The extracellular matrix (ECM) is composed of fibrillar and non-fibrillar components. The two main groups of macromolecules that form ECM are fibrous proteins and glycosaminoglycans. The fibrous proteins can be grouped as (i) structural proteins, such as collagens and elastin, and (ii) adhesive proteins, which include fibronectin and laminin.

Collagen, the most abundant protein in the body is predominantly synthesized by fibroblasts; however, epithelial cells may also synthesize small amounts of collagen. The collagen super family includes over 20 different types of collagen with at least 38 distinct polypeptide chains. Of these types I, II, and III are the most abundant and are involved in the formation of fibrils. Type IV collagen forms a two-dimensional reticulum and is a major component of the basal lamina. All collagens contain noncollagenous domains, which perform functions that are distinct from those of the collagen domains. More recently, significant attention has been focused on endostatin, a fragment released from type XVIII collagen, which has been known to block angiogenesis and reduce tumor growth.

Collagens contain a Gly-X-Y repeating structure. The Glycine residue is necessary in every third position to ensure close packaging. Although any amino acid can be present at position X or Y, proline is more frequently found in the X position and hydroxyproline in the Y position. Due to their ring structure, both proline and hydroxyproline stabilize the helical conformation of polypeptide chains. This triplet of amino acids allows collagen chains to twist into a helical structure (a-helix) forming a super helix. Each collagen molecule contains 3 chains twisted around each other to form a triple helix. The 3 chains may either be identical or different depending on the type of collagen. After collagens are secreted in the form of pro-peptides, they are converted to collagen molecules by specific extracellular proteolytic enzymes. The collagens then assemble in the extracellular space to form collagen fibers. Collagen fibers strengthen and help in the organization of the matrix, while elastin fibers provide structural flexibility

Collagens are synthesized as longer precursor proteins called procollagens. Collagen fibers begin to assemble in the endoplasmic reticulum and Golgi complexes. Here the signal sequence is removed and specific proline and lysine residues are hydroxylated. Prolyl hydroxylase converts proline residues to hydroxyproline in the endoplasmic reticulum. Lysine residues in collagen are also frequently converted to hydroxylysines by lysyl hydroxylase. The OH groups of these modified amino acids help in stabilizing the collagen triple helix by forming hydrogen bonds between polypeptide chains. Following completion of this processing, procollagens are secreted into the extracellular space where extracellular enzymes remove the pro-domain. The collagen molecules then polymerize to form collagen fibrils. Oxidation of specific lysine residues by lysyl oxidase forms reactive aldehydes that are involved in the formation of specific cross-links between two chains. This process helps in stabilizing collagens in the fibril. In type IV collagen, found in basal lamina, the Gly-X-Y repeats are frequently interrupted by nonhelical sequences that allow greater flexibility than seen in fibril-forming collagens.

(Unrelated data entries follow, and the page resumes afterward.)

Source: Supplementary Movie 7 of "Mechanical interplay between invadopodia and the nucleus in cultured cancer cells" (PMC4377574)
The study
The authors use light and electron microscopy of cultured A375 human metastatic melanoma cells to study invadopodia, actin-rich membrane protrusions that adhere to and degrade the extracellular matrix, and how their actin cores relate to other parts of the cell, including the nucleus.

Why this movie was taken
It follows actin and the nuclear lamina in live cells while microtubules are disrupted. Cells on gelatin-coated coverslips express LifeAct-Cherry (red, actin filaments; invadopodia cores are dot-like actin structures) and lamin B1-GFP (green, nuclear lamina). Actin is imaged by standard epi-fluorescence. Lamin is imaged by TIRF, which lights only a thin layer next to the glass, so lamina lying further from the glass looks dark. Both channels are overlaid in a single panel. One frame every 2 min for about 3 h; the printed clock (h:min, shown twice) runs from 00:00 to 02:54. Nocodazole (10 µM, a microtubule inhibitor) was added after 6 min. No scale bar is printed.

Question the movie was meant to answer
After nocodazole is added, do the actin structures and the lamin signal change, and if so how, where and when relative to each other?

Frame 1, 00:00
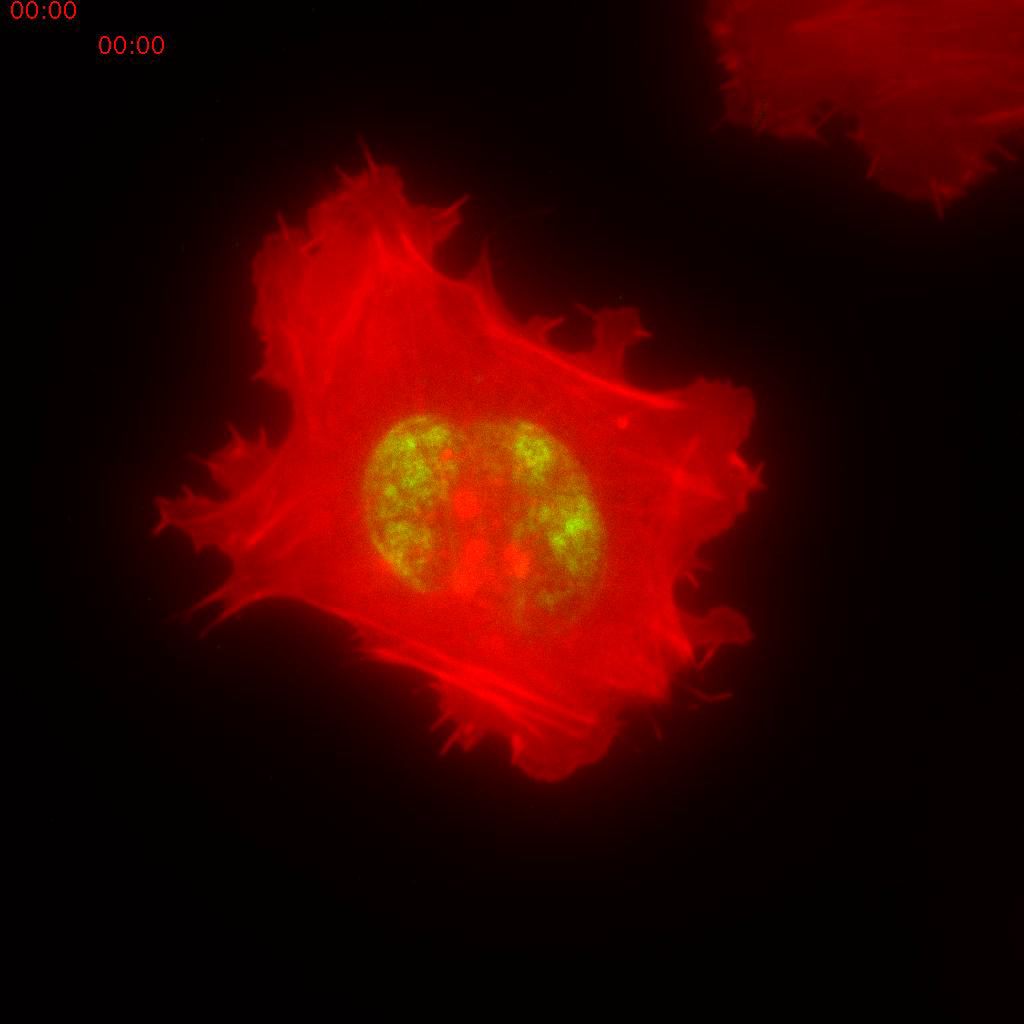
This melanoma cell is gripping the gelatin while its nucleus presses unevenly toward the substrate. Invadopodia are built on actin cores that push against the matrix and deliver proteases to it. In other cells, microtubules help supply and lengthen such protrusions, and they also restrain contractility: their loss releases GEF-H1, which activates RhoA and myosin II. Nocodazole, still 6 min away, will therefore test whether intact microtubules maintain the actin cores and the nucleus's position above them.

For now the cell is well spread and under tension. LifeAct marks thick bundles along its concave edges, probably contractile and anchored at adhesions, along with ruffled lobes and thin spikes at the margin. Beneath or within the nuclear outline, several rounded actin spots cluster in a central band. Lamin B1 is bright in two patches flanking this band and weak within it, so the lower lamina probably lies close to the glass on both sides and is raised between them. Invadopodia cores indenting the nucleus would explain this match, but one frame cannot show that they push. Epi-fluorescence does not fix the spots' depth, so some could be LifeAct signal inside the nucleus, and a lobed nucleus could also leave a lamin-poor centre.

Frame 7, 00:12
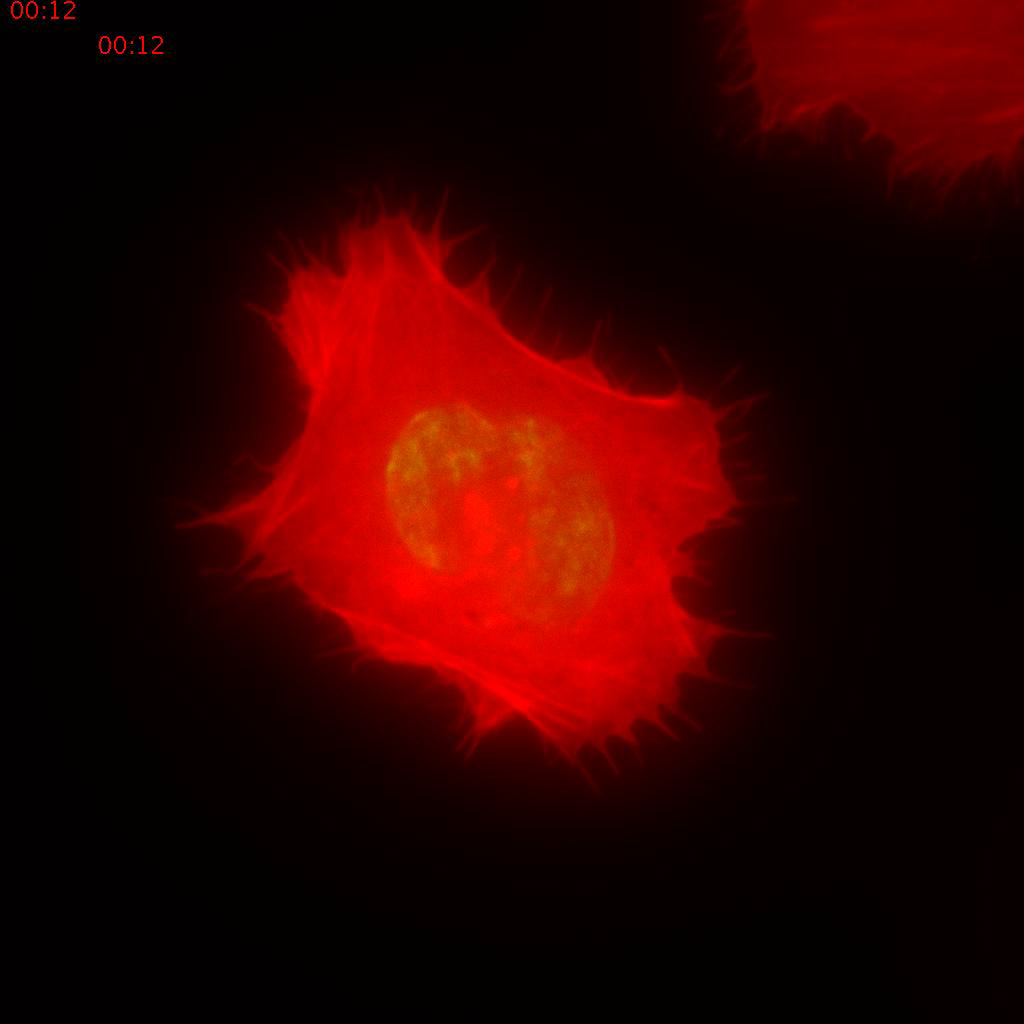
Within six minutes of nocodazole, the melanoma cell is contracting. At 00:06 its lobes were still being remodelled, some shrinking as others advanced, with the spread area unchanged. By 00:12 that area is about 14% smaller, leaving a narrower body edged with thin spikes, probably retraction fibres still stuck to the gelatin. The neighbouring cell, whose margin was advancing until 00:06, retreats and turns spiky too, which favours a shared drug response. This fits microtubule loss releasing GEF-H1 to activate RhoA and myosin II, though neither is imaged; in breast cancer cells nocodazole activates RhoA, and inhibiting its effector ROCK prevents the contraction (PMC7399486). The brighter LifeAct haze suggests the body is thickening, but focus drifted at 00:08 to 00:10.

The actin cores beneath the nucleus stayed prominent through 00:06. By 00:12 the elongated lower cluster and the core to its right have largely gone, while the upper large core persists; blur alone would have weakened them more evenly. Lamin B1 reaches further into the upper part of the central gap, but over the shrunken lower cores it stays as dim as before the drug, so there core loss appears to come first. The overall lamin dimming is not a drug effect: nearly all of it occurred in one step by 00:02, more like a change in exposure or illumination than bleaching.

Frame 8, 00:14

The critical role of collagens is evident from a wide spectrum of diseases resulting from hundreds of known mutations in 22 genes for 12 different collagen types. Defects in the synthesis and degradation of collagen and elastin contribute to a number of diseases. Some of the well-known collagen related diseases include osteogenesis imperfecta, many chondrodysplasias, some cases of osteoporosis, and several subtypes of the Ehlers-Danlos syndromes. The adhesive proteins assist cells to attach to the extracellular matrix. For example, fibronectin, a large dimeric glycoprotein, promotes the attachment of fibroblasts and other cells to the matrix in connective tissue. It interacts with a wide variety of proteins, including collagen, heparin, fibrin, gelatin, DNA and cell-surface receptors of integrins. Fibronectins can also regulate the shape of cells and organize cytoskeleton. Fibronectins bind extracellular matrix proteins through a tripeptide arginine-glycine-aspartic acid (RGD) sequence.

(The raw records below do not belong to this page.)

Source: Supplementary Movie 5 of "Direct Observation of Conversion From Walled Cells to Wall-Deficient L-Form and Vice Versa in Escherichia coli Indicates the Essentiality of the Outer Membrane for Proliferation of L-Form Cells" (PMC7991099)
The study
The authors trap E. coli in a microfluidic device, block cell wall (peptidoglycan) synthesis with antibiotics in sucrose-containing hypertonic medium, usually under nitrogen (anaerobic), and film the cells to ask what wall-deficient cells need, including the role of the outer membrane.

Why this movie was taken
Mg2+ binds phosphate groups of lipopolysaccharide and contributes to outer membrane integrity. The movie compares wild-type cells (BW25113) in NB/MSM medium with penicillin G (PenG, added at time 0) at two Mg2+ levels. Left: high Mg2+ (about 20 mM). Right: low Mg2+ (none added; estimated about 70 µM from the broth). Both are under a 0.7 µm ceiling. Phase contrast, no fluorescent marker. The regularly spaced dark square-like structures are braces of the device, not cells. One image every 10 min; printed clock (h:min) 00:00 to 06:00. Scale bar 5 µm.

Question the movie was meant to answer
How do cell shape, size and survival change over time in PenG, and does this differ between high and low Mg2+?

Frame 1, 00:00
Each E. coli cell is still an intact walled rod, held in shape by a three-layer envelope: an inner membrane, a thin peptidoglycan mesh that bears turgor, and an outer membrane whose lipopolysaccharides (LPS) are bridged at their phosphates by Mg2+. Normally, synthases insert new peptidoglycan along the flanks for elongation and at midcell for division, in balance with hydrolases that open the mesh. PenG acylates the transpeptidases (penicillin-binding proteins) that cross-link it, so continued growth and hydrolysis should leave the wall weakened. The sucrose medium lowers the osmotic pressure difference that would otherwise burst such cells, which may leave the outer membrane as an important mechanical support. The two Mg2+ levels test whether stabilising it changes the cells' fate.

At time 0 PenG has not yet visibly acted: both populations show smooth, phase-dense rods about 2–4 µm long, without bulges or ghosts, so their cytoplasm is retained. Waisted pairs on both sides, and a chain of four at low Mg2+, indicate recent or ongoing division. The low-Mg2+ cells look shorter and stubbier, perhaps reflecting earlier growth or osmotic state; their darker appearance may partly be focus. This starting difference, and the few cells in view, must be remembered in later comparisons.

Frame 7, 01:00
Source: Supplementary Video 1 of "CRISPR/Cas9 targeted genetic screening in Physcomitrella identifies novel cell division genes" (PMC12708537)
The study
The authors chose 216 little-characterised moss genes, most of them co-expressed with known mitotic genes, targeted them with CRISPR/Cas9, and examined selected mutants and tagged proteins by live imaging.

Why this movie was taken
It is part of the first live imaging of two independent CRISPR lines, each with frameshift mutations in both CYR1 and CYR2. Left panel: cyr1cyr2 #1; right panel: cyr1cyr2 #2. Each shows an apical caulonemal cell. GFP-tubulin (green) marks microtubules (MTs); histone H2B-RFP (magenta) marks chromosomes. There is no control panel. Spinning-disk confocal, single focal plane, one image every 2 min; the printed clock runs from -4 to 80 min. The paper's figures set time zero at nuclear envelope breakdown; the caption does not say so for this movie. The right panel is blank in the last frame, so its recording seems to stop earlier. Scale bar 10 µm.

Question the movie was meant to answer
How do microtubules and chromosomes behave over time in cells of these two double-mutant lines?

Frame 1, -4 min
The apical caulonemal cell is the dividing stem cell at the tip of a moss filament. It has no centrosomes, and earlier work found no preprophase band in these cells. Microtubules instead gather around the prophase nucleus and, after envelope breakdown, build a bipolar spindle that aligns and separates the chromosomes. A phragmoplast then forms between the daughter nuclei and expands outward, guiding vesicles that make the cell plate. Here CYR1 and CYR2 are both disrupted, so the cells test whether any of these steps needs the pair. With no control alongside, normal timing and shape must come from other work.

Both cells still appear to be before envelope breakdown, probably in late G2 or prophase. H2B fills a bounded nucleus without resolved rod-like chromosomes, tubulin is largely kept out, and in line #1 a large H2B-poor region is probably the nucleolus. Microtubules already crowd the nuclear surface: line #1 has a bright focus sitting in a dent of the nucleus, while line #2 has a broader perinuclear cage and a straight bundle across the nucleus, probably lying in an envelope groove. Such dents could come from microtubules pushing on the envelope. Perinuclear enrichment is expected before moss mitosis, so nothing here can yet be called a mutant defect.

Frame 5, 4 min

By facilitating the migration of immune cells to the site of injury fibronectins play an important role in wound healing. They bind to integrins on platelets via RGD domains and cause localization of platelets to the site of injury. They also bind to fibrin and assist in blood clotting. Other adhesive molecule, such as laminin, promote the attachment of epithelial cells to the basal lamina. Laminin is a hetrotrimer, consisting of A (400 kDa), B1 and B2 subunits (200 kDa each). Each subunit contains at least 12 repeats of EGF-like domains. The number of EGF repeats varies between different species. Laminin also stimulates spreading of many cell types and promotes the outgrowth of neurites in culture.